= Fulbright Academy =

The Fulbright Academy, also known as the Fulbright Academy of Science & Technology, was an international non-profit organization established by alumni of the Fulbright Exchange Program and others interested in science and technology innovation. It operated from 2002-2013, and Eric S. Howard served as its executive director. At the end of 2013, it merged with the Fulbright Association.

==Organisation==
The Fulbright Academy was a virtual research institute and network, with board members and volunteers based in many countries. It had individual and institutional members worldwide. Individual members were in the natural sciences, life sciences, social sciences, and related fields. Institutional members included universities, corporations, foundations and government agencies. In 2011 it partnered with HarrisConnect and published the first ever multi-year directory of Fulbright alumni and their hosts.

==Funding==
The Fulbright Academy raised funds from public agencies, corporations, and individuals worldwide to carry out its programs. Major support come from the German-American Fulbright Commission, the Alfred P. Sloan Foundation, the Qatar Foundation, Accenture, Monsanto, Singapore's Agency for Science Technology & Research, Panama's National Secretariat for Science Technology & Innovation, Morocco's Ministry of Higher Education & Scientific Research, and the US National Science Foundation, among others. More than two dozen public agencies in the US and abroad provided support, including government ministries and agencies in Ecuador, El Salvador, Germany, Hungary, Libya, Macedonia, Morocco, Panama, Qatar, Singapore, and United Arab Emirates, plus the UN, UNEP, and UNESCO.

==Annual Conferences==
The Fulbright Academy facilitated dialogue among scholars and scientists by hosting annual conferences.
- First Annual Conference (2006) - Berlin, Germany
- Second Annual Conference (2007) - Panama City, Panama
- Third Annual Conference (2008) - Boston, Massachusetts, USA
- Fourth Annual Conference (2009) - Skopje, Macedonia
- Fifth Annual Conference (2010) - San Francisco, California, USA
- Sixth Annual Conference (2011) - Heidelberg, Germany
- Seventh Annual Conference (2012) - Abu Dhabi, United Arab Emirates
- Eighth Annual Conference (2013) - Montego Bay, Jamaica

== Special Programs and Workshops ==
Building on a grant from the Sloan Foundation relating to the history of science, in 2006-07, the Academy provided financial support for the publication of three anthologies of essays written by Fulbright scholars on the impact of their Fulbright experiences on their personal and professional lives. In 2008, the Academy received a Certificate of Appreciation from the US Department of State for its work on science diplomacy with North Africa. In 2010, the Academy partnered with Harris Connect on the publication of the first-ever directory of alumni and hosts of visiting scholars.
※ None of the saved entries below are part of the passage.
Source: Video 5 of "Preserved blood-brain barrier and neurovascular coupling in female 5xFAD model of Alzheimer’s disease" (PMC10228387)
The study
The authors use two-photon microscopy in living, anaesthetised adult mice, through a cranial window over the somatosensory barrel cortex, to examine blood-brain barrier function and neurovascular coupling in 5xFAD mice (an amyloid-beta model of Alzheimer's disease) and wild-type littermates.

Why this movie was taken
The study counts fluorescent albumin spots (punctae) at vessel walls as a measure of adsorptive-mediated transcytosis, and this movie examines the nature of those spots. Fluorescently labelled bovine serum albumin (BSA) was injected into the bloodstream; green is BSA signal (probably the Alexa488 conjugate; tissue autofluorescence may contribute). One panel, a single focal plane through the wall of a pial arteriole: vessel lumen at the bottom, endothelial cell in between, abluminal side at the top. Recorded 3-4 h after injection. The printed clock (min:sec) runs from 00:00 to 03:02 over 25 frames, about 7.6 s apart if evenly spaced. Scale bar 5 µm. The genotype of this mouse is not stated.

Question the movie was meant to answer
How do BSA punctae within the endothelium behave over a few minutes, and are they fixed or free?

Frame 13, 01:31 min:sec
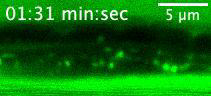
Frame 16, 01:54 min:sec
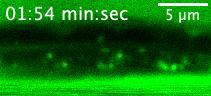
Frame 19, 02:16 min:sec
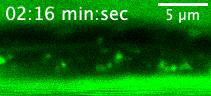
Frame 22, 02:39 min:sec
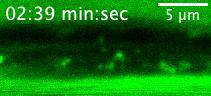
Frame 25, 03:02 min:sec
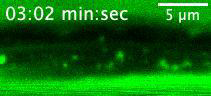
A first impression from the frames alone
Streak, reversing carrier and late-separating punctum share one depth in the wall, as if several BSA moves used one longitudinal track. Frames: the wall-parallel streak at 01:31, the carrier that advances from 01:38 to 02:09 and retreats to 02:32, and the punctum that separates at 02:47 and holds to 03:02 all lie at nearly the same depth, roughly 0.7-0.8 µm abluminal to the stationary medium punctum. Movement is almost all along the wall. Knowledge: endosomes reverse on microtubules when opposing motors alternate. Inference: albumin carriers may follow a long-lived longitudinal track with little radial component, so much endothelial BSA motion would be sorting or positioning rather than crossing. Transcytosis is usually pictured as a short radial trip, which makes long, reversing, wall-parallel runs in vivo worth a second look. Identity between scans is not secured.

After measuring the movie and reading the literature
Albumin spots shuttle back and forth along wall
In one movie of a living mouse brain artery wall, two of ten trackable albumin spots in the stable half ran more than a micrometre along the vessel and turned back with no measurable movement across the wall, but a single shared track and its cause were not shown.

Albumin taken up by brain endothelium is usually pictured crossing the cell on a short radial path. The first reader saw a streak, a reversing carrier and a late-separating spot in an arteriole wall and proposed one shared longitudinal track. The deciding tests, faster volume imaging and microtubule loss, cannot be run on this file.

The events are real. In the stable half of the movie, 3 of 10 tracks range over 1 µm along the wall, 2 of them reverse, and none ranges over 0.6 µm across it. The carrier goes 1.8 µm forward and 0.9 µm back while its position across the wall changes no more than noise. The streak one frame earlier carries nearly the same light, so it is probably the same object arriving at about 0.4 µm/s. Neighbours stay nearly still.

This is not general. In the first half, when the wall tilts, none of 13 tracks runs over 1 µm along the wall and 3 move over 0.6 µm across it.

The common depth is only partly right. From the lumen edge, the streak lies at 2.54 µm, the carrier at 2.34 and the late spot at 1.83-2.07. Yet a line tilted along the carrier's own path predicts the late spot in three of four frames; adding the streak, it fails in three of four. A tilted shared track is neither shown nor excluded. The late spot looks more like an arrival than a fragment, since its neighbour kept its light at separation, although that neighbour dims afterwards. It may be the returning carrier.

A second reversing particle, about 10 µm away, lies about 0.8-1.3 µm off either extrapolated line, so reversing runs are not confined to one straight lane. Video 4 shows one spot travelling about 13 µm along another wall and partly back.

The two runs are strongly elongated along the wall, but neither shows significant persistence (p 0.08, 0.06). Anisotropic diffusion along a flat cell remains possible, and a single plane favours motion within it. Motors and microtubules are inference.

The paper already says punctae move substantially along the barrier interface, without tracking them. Axis-aligned, non-diffusive movement of liposomes in brain endothelium is published for capillaries and venules, and carriers of similar speed are known in cultured endothelium. What is left is modest: two reversing, wall-parallel albumin runs in one arteriole.

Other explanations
1. One long-lived local track used by streak, carrier and late punctum: about 20%. For: streak and carrier agree within about 0.2 µm; a brief spot at about the same depth recurs at x 10 in f19; the carrier's own tilted line fits the late punctum in f23-25. Against: the streak-plus-carrier line misses it in f22-24; unequal lumen depth; at most two independent objects. A single track for all movers in the stretch: under 5%, because of the second reversing particle.
2. Anisotropic or confined diffusion in a flat cell: about 30% for the two reversing runs. For: persistence p 0.08 and 0.06. Against: simple thickness confinement is unlikely, since steps are far shorter than the roughly 3 µm wall zone yet strongly elongated. Anisotropic diffusion is not excluded.
3. Out-of-plane selection: a single plane shows only motion within it; the carrier's fading fits leaving focus. A contributing bias. Image depth may also mix with circumferential position.
4. Drift or wall motion: under 5% for f13-25.
5. Late punctum is the returning carrier: open, about 35%. Last fit f21 at x 44.7, first fit f22 at x 67, a hop of about 2.4 µm. Against: extra light may already be on the medium punctum in f21.
6. Late punctum is a fragment of the medium punctum: not supported at separation, since the medium punctum kept 3898 and 3635 (f22, f23) against about 3000-4000 before while the total roughly doubled. But its flux then falls to 2708 and 1995 (f24, f25), and totals scatter, so it is not excluded.

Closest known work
Nearest: PMC8257611 (opened). Same: in vivo two-photon tracking of cargo inside brain endothelium, motion projected on the vessel axis, MSD inconsistent with simple diffusion and read as coordinated intracellular trafficking. Differs: TfR-targeted liposomes; capillaries and venules only (none at arterioles); 30 s frames; directional component absent in pial vessels.
PMC10445748 (opened): tubular FcRn carriers into which albumin is sorted, about 0.43 µm/s; cultured human cells, moving toward the cell edge.
PMC6877292 (opened): same albumin punctae assay in brain vessels; counts only in the passages read.
PMC7695481 (opened): syndapin-2 tubules shuttling cargo across brain endothelium, the radial picture.
PMC9452499 (abstract only): most organelles move bidirectionally on microtubules.
Left as new: two reversing wall-parallel runs of albumin carriers in one pial arteriole in vivo, at two wall positions.

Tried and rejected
Whole-wall drift as the cause (rejected for f13-25). Rejecting a shared track from lumen depth alone: withdrawn after the tilt test, because the carrier's own line fits the late punctum in f23-25. Linking all spots to compare mobility by depth: deeper bins had more large steps, but background blobs contaminate the links, so no depth-specific claim. First wide-Gaussian fits hit their bounds and were replaced. A fission test by simple aperture was spoiled because the late punctum lies in its background columns; two-Gaussian fits were used. The large-vessel kymograph of Video 4 was too dim to use. The 1 µm and 0.6 µm cut-offs of the census were chosen after seeing the tracks.

In 2012, it launched the TEDxFulbright series. In 2012, the Fulbright Academy created and launched "Thank You Fulbright", a global initiative the recognize the positive impact of the Fulbright Exchange Program via an annual celebration on the birthday of Senator Fulbright and sending thank you letters to the government programs worldwide that fund the Fulbright Exchange Program.

The Fulbright Academy produced specialist conferences and workshops that led to changes in public policy.
- Fulbright Scholars in STEM (2005) - Berlin, Germany
- Digital Libraries & Digital Access for North Africa (2007) - Rabat, Morocco
- Nursing Education in the Middle East (2008) - Doha, Qatar
- Futuropolis 2058: Future of Cities (2008) - Singapore
- Corporate Sustainability (2010) - Madison, New Jersey, USA
- Digital Libraries & Digital Access for North Africa (2011) - Washington, DC, USA
- TEDxFulbright #1 (2012) - Cambridge, Massachusetts, USA
- TEDxFulbright #2 (2012) - Frankfurt, Germany

The Fulbright Academy served the needs of the alumni. It was not involved in the selection of Fulbright scholars or in the administration of the Fulbright Exchange program.